Menurut Kasandra A. Putranto, secara psikologis terdapat perbedaan yang cukup besar antara fenomena perselingkuhan antara dunia Barat dan dunia Timur. Di Barat, ketika individu mengejar kebahagiaan diri dengan berselingkuh, berarti ia sudah merenggut kebahagiaan istri, tak lagi menghargai istri dan berbuat semena-mena. "Hukum di sana (barat, Red.) sudah siap untuk berimbang dan menghargai hak masing-masing, suami dan istri. Bahkan cenderung membebani pihak suami dengan kewajiban-kewajiban pertanggungan yang cukup berat. Perselingkuhan dan perceraian nilainya sangat mahal di Barat ," ujar Kasandra.
Lain lagi dengan fenomena di Timur yang masih menganut paham patrialistik. Dunia Timur belum memiliki sistem hukum yang berpihak kepada perempuan, kondisi ekonomi yang belum sejahtera, nilai-nilai sosial budaya yang khas membuat kondisi masyarakat mudah menganggap berselingkuh itu sebagai hal yang biasa. "Enggak apa-apa, yang penting bapaknya (Si Suami, Red.) masih pulang (menafkahi, Red.) ke rumah."
Tidak Bisa Ditoleransi
Sebagian orang memang masih beranggapan selama belum berhubungan badan, perselingkuhan belum terjadi. "Perselingkuhan itu, kan, ada di dalam diri. Mulai dari masalah pikiran sampai ke hati," ucapnya. Mungkin awalnya hanya berkirim pesan singkat, tapi tak ada yang bisa menjamin hubungannya tak akan berlanjut ke tahap lain seperti berhubungan badan. "Apapun itu, namanya tetap selingkuh."

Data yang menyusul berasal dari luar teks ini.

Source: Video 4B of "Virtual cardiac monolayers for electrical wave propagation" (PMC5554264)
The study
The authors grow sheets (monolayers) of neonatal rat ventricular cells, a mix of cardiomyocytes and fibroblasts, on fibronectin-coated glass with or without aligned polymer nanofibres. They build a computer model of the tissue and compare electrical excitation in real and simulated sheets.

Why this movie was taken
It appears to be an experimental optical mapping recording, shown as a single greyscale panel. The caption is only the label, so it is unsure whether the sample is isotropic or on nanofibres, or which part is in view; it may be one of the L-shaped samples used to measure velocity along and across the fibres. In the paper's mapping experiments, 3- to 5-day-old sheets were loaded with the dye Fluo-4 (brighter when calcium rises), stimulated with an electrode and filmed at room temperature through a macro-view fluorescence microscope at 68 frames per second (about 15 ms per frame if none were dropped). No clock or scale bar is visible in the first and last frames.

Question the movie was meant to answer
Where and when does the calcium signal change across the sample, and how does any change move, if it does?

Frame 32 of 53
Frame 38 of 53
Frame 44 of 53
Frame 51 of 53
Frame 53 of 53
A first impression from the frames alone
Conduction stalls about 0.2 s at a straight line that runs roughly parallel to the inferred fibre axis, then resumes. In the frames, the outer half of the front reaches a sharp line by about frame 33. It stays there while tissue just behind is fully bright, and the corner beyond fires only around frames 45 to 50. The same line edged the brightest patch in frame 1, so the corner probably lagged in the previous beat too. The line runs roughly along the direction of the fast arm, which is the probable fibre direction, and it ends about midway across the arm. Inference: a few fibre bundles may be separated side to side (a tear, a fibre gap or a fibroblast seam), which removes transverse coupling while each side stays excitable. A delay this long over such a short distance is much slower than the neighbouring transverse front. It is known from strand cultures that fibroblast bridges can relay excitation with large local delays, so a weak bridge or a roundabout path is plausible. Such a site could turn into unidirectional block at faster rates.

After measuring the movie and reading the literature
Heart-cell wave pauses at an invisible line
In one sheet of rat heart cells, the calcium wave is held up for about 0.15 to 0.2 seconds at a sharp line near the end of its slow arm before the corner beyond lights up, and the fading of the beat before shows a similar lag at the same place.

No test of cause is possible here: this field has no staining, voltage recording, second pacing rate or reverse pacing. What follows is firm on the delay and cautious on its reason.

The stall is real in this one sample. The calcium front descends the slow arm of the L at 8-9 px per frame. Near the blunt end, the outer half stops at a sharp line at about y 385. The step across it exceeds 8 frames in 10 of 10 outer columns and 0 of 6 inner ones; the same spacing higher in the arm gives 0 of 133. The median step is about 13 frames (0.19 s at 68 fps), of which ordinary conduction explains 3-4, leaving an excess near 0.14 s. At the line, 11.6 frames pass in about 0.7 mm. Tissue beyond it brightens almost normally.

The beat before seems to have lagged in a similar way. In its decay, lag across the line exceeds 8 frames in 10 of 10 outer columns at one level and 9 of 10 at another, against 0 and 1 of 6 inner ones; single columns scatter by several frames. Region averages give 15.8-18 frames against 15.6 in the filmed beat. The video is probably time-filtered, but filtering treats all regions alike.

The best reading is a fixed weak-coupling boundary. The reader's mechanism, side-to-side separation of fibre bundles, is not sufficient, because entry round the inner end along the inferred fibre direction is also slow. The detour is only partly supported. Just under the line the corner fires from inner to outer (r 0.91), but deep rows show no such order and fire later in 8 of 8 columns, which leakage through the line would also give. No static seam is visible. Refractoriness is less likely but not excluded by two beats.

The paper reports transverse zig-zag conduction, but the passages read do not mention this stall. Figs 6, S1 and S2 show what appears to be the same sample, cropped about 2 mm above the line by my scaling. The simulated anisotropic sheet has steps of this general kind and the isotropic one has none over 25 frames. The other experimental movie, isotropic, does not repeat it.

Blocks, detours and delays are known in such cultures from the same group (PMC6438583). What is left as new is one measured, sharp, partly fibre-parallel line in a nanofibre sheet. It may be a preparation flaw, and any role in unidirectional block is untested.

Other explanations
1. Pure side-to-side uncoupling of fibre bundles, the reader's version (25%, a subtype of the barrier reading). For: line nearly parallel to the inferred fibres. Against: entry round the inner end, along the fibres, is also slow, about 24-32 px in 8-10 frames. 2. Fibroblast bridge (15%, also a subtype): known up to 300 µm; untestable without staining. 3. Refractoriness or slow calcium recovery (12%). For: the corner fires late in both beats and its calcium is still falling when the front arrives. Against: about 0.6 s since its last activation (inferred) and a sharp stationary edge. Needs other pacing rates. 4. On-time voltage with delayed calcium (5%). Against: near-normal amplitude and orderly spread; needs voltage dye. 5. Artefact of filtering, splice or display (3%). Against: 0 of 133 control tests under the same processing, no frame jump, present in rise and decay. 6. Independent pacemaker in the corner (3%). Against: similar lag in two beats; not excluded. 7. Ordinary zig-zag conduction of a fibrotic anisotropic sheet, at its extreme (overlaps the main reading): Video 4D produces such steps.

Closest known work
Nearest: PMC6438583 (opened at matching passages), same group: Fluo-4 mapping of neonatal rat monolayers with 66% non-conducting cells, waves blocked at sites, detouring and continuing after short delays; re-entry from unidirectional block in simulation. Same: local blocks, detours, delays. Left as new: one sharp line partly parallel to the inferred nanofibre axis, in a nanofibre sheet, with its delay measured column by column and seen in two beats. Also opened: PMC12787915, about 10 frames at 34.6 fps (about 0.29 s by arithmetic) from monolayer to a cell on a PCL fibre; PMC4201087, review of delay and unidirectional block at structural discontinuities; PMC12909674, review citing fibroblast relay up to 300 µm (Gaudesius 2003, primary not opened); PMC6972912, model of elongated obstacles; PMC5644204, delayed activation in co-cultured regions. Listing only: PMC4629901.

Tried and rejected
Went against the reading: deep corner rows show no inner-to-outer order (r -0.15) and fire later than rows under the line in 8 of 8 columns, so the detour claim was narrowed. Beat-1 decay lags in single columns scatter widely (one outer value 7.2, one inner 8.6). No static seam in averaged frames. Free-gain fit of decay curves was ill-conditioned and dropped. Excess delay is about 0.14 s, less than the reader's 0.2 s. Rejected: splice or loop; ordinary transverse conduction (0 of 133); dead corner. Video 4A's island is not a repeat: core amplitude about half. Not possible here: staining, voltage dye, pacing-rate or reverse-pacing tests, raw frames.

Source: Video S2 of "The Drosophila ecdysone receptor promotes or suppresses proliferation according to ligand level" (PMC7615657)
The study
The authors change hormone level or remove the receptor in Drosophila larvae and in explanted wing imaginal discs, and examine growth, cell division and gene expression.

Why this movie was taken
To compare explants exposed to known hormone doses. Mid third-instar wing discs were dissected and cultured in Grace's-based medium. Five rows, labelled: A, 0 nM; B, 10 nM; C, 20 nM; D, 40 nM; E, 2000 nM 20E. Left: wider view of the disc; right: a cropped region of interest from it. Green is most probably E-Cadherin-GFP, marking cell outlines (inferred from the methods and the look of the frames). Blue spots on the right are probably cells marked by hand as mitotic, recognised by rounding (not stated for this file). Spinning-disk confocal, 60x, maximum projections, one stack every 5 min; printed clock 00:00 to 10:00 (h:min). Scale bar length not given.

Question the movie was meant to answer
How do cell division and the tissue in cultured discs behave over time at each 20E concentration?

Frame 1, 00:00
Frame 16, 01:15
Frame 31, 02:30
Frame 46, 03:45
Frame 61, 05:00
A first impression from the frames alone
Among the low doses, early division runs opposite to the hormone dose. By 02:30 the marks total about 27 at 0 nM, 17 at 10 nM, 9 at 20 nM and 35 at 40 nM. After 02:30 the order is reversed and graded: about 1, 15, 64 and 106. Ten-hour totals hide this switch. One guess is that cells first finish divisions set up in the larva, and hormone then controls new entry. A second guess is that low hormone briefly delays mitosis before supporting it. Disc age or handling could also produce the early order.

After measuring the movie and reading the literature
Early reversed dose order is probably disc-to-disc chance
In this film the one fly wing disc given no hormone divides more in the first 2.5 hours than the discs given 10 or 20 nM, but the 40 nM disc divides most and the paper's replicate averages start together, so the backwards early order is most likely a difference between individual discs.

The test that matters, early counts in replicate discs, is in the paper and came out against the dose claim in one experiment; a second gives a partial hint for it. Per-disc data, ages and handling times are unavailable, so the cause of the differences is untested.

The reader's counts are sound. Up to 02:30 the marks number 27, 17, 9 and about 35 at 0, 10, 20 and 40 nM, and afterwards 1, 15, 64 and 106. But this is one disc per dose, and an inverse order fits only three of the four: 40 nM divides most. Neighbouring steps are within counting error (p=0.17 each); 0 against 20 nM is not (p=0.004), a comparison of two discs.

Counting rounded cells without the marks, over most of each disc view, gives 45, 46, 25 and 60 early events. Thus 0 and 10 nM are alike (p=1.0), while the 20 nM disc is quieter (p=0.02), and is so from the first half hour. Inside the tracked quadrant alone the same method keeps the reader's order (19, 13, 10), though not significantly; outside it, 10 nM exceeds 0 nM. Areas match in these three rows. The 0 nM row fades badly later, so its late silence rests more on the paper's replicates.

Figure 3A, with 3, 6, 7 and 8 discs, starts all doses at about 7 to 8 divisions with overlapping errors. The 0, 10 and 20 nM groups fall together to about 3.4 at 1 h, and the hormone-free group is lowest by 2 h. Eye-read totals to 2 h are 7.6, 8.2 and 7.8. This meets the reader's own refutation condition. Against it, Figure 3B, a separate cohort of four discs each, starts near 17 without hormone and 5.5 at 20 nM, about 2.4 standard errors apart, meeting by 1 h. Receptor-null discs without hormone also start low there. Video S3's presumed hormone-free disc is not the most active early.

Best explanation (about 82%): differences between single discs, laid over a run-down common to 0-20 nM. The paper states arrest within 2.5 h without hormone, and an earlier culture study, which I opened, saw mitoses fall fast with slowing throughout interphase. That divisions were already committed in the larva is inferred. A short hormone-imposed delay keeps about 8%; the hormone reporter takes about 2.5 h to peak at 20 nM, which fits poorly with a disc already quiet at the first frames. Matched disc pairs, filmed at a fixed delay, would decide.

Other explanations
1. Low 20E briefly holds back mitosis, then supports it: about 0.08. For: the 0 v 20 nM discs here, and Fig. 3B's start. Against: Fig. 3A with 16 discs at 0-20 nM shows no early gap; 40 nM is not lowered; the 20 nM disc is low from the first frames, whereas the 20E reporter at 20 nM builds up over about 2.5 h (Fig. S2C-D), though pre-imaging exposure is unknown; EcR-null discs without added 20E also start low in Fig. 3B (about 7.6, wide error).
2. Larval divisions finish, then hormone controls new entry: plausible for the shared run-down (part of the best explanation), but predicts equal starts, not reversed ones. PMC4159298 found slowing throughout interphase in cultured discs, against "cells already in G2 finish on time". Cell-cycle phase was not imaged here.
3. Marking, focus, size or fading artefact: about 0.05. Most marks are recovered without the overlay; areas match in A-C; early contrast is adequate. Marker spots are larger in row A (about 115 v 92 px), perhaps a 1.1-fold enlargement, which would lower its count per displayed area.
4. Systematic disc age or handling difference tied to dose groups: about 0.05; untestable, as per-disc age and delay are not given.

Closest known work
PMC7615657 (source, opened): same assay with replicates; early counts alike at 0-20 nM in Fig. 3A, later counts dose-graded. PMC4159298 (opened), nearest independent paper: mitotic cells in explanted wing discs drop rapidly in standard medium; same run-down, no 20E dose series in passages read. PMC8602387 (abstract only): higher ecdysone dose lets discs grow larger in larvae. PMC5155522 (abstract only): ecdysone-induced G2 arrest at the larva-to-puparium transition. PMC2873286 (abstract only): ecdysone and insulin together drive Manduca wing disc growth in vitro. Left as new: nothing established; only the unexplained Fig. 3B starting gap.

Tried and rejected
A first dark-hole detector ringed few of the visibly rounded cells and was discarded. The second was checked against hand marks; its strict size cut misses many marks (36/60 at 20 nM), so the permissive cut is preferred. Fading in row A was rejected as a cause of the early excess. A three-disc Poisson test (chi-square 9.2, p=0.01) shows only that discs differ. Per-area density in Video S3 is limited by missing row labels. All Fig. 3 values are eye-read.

Masalahnya adalah seberapa serius dia menjalankannya. Misalnya, sesampainya di rumah, pesan pendek yang dikirim dari pagi hingga malam langsung dihapus. Tujuannya supaya tidak ketahuan istri. "Itu, kan, tandanya hatinya sudah bercabang," ucapnya. Artinya, kita tidak bisa menentukan standar normal perselingkuhan dan memberlakukannya pada semua orang. Standar seharusnya disesuaikan dengan standar pemikiran pasangan. Misalnya, tidak menjadi masalah kalau istri tidak keberatan suami senang cipika-cipiki. Jika sebaliknya, suami harus menggunakan standar istri.
Banyak Pertimbangan
Anak menjadi alasan pertama mengapa perempuan Indonesia ragu berpisah padahal suaminya sudah berselingkuh. Apalagi penelitian membuktikan, kebanyakan anak-anak yang berasal dari keluarga yang terpecah tidak bisa menerima perceraian orangtuanya. Meski tampak baik-baik saja, tanpa disadari, mereka sebenarnya tidak mampu menahan tekanan yang muncul.
Meski Kasandra menolak menyeragamkan anak korban perselingkuhan dan perceraian, namun anak-anak korban perselingkuhan dan perceraian memiliki potensi risiko yang lebih besar untuk tumbuh tidak sehat.
Masalah ini pun ternyata bisa "sampai" ke masalah hati dan mengganggu jiwa. "Mereka sering bermasalah dengan suami karena ayah atau ibunya dulu berselingkuh. Tidak percaya diri, sensitif, tegang, tidak percaya pada pasangannya, terganggu cara berpikirnya, punya pandangan skeptis terhadap perkawinan," ucapnya. Oleh karena itu, ibu harus berhati-hati ketika berbicara soal ayah dengan anaknya. Terutama soal perselingkuhan ayahnya, agar anak juga mau menerima ayahnya kembali.
Kedua, masalah finansial. Meski wanita bekerja lebih siap berceraitapi tuntutan biaya hidup yang semakin tinggi membuat mereka membatalkan niat berpisah. Ketiga, masalah usia. Apalagi jika Sang Istri sudah tak muda. Keempat, masalah sosial, sebab tidak semua wanita siap menyandang predikat janda.